Libros del crepúsculo

Libros del crepúsculo

sábado, 3 de noviembre de 2012

El artista diario




Este otoño, el artista cubano Wilfredo Prieto realiza un experimento en la Sala de Arte Público David Alfaro Siqueiros de la ciudad de México, bajo el título de "Dejándole algo a la suerte". Durante mes y medio, una instalación por día: un conejo y una tortuga, dos piedras besándose, una cana en la boca de un tanque de agua, dos boxeadores peleando, mientras sus sombras se proyectan sobre una pared, inmensas cajas de madera con un desnudo en el centro, dos vetas de agua en el suelo, cualquier diminuto objeto en el medio del salón....

La vieja aspiración de la vanguardia del siglo XX de confundir el arte con la artesanía o con el oficio, borrando la frontera entre el trabajo intelectual y el manual, reaparece aquí por medio de una peculiar noción del tiempo. Uno de los argumentos tradicionales para distinguir el arte de cualquier otro tipo de trabajo, bajo el capitalismo moderno, fue el de la acumulación de tiempo en la actividad creativa. El artista, como hubiera dicho Jacques Derrida, "da el tiempo" durante la creación y esa temporalidad indeterminada coloca su obra en una nueva lógica de intercambio, distinta a la del trabajo asalariado.

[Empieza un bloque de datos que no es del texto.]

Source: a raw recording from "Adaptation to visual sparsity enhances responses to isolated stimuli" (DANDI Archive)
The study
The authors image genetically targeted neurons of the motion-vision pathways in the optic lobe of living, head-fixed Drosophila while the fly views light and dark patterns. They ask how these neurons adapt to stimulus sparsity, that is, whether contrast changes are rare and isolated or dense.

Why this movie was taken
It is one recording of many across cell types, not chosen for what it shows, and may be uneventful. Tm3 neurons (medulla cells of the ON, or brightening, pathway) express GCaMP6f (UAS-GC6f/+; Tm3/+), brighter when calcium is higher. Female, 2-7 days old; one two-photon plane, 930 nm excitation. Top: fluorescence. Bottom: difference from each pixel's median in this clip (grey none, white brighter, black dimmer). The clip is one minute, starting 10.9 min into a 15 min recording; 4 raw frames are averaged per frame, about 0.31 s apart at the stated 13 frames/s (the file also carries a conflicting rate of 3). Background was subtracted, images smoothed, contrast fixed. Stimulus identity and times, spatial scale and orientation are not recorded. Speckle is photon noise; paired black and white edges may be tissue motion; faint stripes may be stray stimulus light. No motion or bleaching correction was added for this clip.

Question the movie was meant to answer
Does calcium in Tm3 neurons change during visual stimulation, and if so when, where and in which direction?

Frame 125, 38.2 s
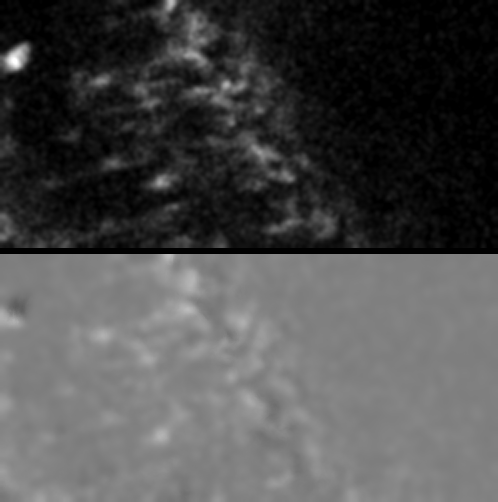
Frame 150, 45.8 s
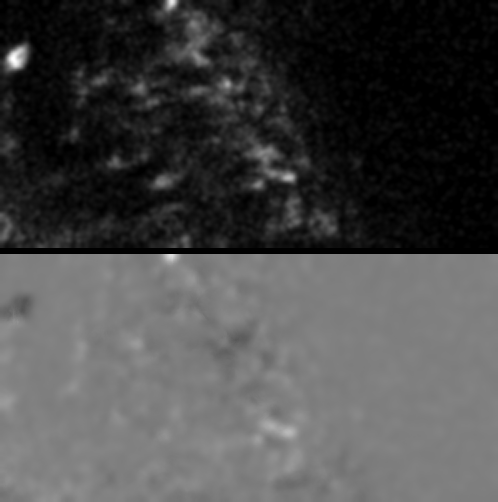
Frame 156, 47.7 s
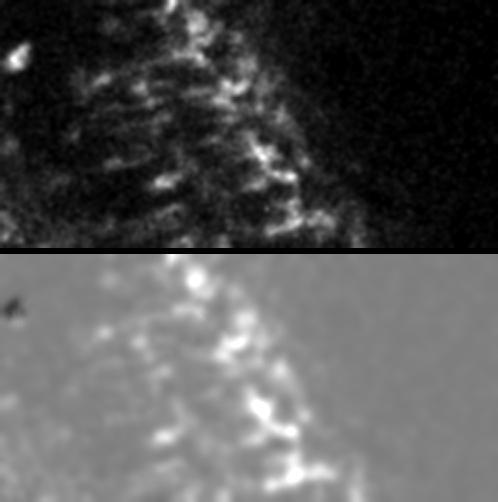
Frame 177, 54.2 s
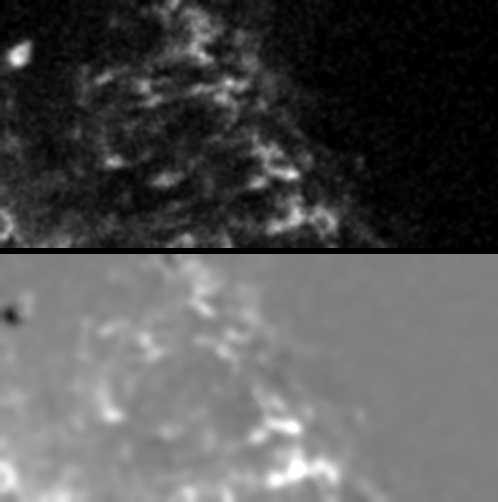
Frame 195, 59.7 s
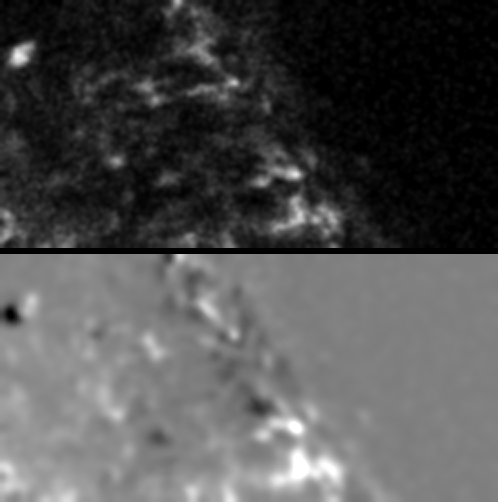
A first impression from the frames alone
The lowest columns hold a near-maximal calcium plateau for more than ten seconds. Seen: the lowest arbors rise at about 46.5 s and stay as bright as in their strongest earlier surges to the end, in the same arrangement, while earlier responses there rose and fell within about a second. The middle and upper band ebb meanwhile. Known: Tm3 ON responses are described as mainly transient, and GCaMP6f clears in well under a few seconds. Inference: sustained or fused local drive, a tonic state confined to a few columns, or impaired calcium clearance. The arbors were almost dark at the earlier floors, so a small shift in plane is a weaker explanation, but slow axial drift is not excluded.

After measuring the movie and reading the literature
Fly visual neurons stay lit and stop flickering
In one minute of imaging from one fly, vision neurons that had flickered every second became bright and nearly steady for the last 13 seconds, longest at the lower edge of the picture, but the recording cannot say whether the screen changed or the tissue stopped responding normally.

The tests that would settle the cause (the stimulus log, the remaining minutes and a z-stack) are not available. What follows separates what is seen from what is guessed.

Seen: for 46 s these Tm3 arbors rise and fall within about a second, nearly vanishing in three quiet spells, with decays of 0.5-0.8 s. At 46.5 s the lowest arbors step up and stay above 80% of their earlier range for 13.5 s, to the end of the clip; earlier, even 60% was never held longer than 1.2 s. By tiles, 17 of 26 lower and 4 of 32 upper regions hold a late run of at least 10 s; 0 of 58 did before. The observation stands, as a single event in one fly.

The first reader's idea of a few tonic columns does not. Relative fluctuation is lower than in any earlier 12 s window in 58 of 58 tiles, absolute fluctuation in 51 of 58. What is local is how long the brightness lasts: the upper band fades over 13-15 s, the lower does not.

Low columns lead, which could suggest a spreading event. That reading failed its test: in ordinary earlier responses the top of the band also follows the low arbors by one frame. At 46.5 s the middle and top rise in the same frame as the low arbors. The onset therefore looks like a visual response.

Why the flicker then stops is untested. A screen that became steady, or flickered too fast for 0.31 s frames, is my leading explanation at about 45%; a related ON cell, Mi1, holds a plateau under maintained light. A tissue state, such as the depolarization events known from stressed fly and locust nervous systems, keeps about 35%: lower arbors fail to adapt, 11 of 26 lower tiles average above all earlier peaks, and coupling to stray light disappears. That coupling test is weak, because stray light itself varied little late and split halves of the dark field disagree.

Drift is real but late: small until about 51 s, then up to 1.9 half-resolution pixels with new structure on the left. It may produce the left-hand brightening, but shift correction keeps the plateau (18 of 27 lower tiles). Axial motion is not excluded.

None of five other movies shows such a plateau, but their stimuli are unknown and four are first minutes. The source paper's text was not found. What is new is one unexplained plateau, worth checking against the log near 11.7 min, not a mechanism.

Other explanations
1. Tissue state: lasting depolarisation, impaired calcium clearance or injury (about 35%). For: 58 of 58 tiles lose modulation; decay slows from 0.5-0.8 to 13-15 s; low arbors followed the stray-light proxy by one frame at 24-46 s (r=0.54) and not at 48-60 s (r=0.07). Against: the onset order is the ordinary response order; a shared bump remains at 49.2-49.5 s; the lost coupling is uninformative if light stopped varying; split halves of the dark field do not agree, so the proxy is weak.

2. Tissue movement as the main cause (about 15%). For: late drift, shrinking reference blob, left-side energy unexplained by earlier images up from 4% to 24%. Against: at 46.5-51 s low-region pattern correlation is 0.95, mean shifts are below 1 px, and shift correction keeps the result (18 of 27 lower tiles). No z-stack, so axial motion is not excluded.

3. Tonic drive to just a few columns, the first reader's local reading (about 3%): contradicted by modulation loss in 58 of 58 tiles.

4. Saturation, bleaching or frozen file frames (about 2%): low arbors unsaturated, signal rises, image keeps moving.

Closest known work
Nearest for the leading reading: PMC13211874 (opened, passages). Mi1, C2 and C3 calcium shows a transient, then a sustained plateau during maintained light. Same: plateau in the ON pathway. Differs: known stimulus and other cells; the passages gave no Tm3 kinetics.

Nearest for the tissue rival: PMC3236231 (opened, passages). Fly brain under ouabain: potassium surges and a final plateau. Differs: electrode, imposed stress, no calcium imaging; propagation not measurable.

PMC5579280 (opened, passages): locust chill-induced spreading depolarization, with a visual neuron failing. Differs: species, cold, electrophysiology.

PMC8371135 and PMC7485980 (opened, passages): no matching Tm3 plateau in the passages returned. PMC10683553 (not opened).

Left as new: only this one unexplained 13.5 s Tm3 plateau with loss of modulation; no new mechanism.

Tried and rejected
Spread of the rise across the field: suggested by onset maps, rejected because earlier responses have the same low-before-top lag; my first draft had counted it as support for a tissue state. Confinement to a few columns: rejected (58 of 58 tiles). 'Two- to nine-fold' loss as a general figure: true of five band regions, but tile medians are 0.42 relative and 0.51 absolute, and 8-px blocks, which carry more noise, give 0.55. Saturation in low arbors: rejected; the reference blob does saturate. Rigid shift: rejected for onset; the first registration attempt failed on a software argument. Stray light as a stimulus log: too weak.

Could the processing have made it? Averaging four frames hides flicker faster than about 1.6 Hz (inference), so a switch to fast flicker could look like a plateau. The same averaging applied before 46 s, so it cannot alone cause the change. Fixed contrast was inverted; the median panel was not used for measurement. The excerpt ends during the plateau, so 13.5 s is a lower limit. The conflicting rate of 3 would lengthen all times about fourfold.

Las piezas e instalaciones de Prieto, en cambio, son tan efímeras como el día o, más específicamente, como las horas de la tarde y la noche en que el museo abre sus puertas al púbico. El arte se ha vuelto diario para el artista y para el público. La producción y el consumo de imágenes e historias han remedado el principio de funcionamiento del trabajo, del periodismo, de la televisión o de la radio. Se trata de un arte reconciliado con la rutina y el oficio, pero también con el azar y la suerte.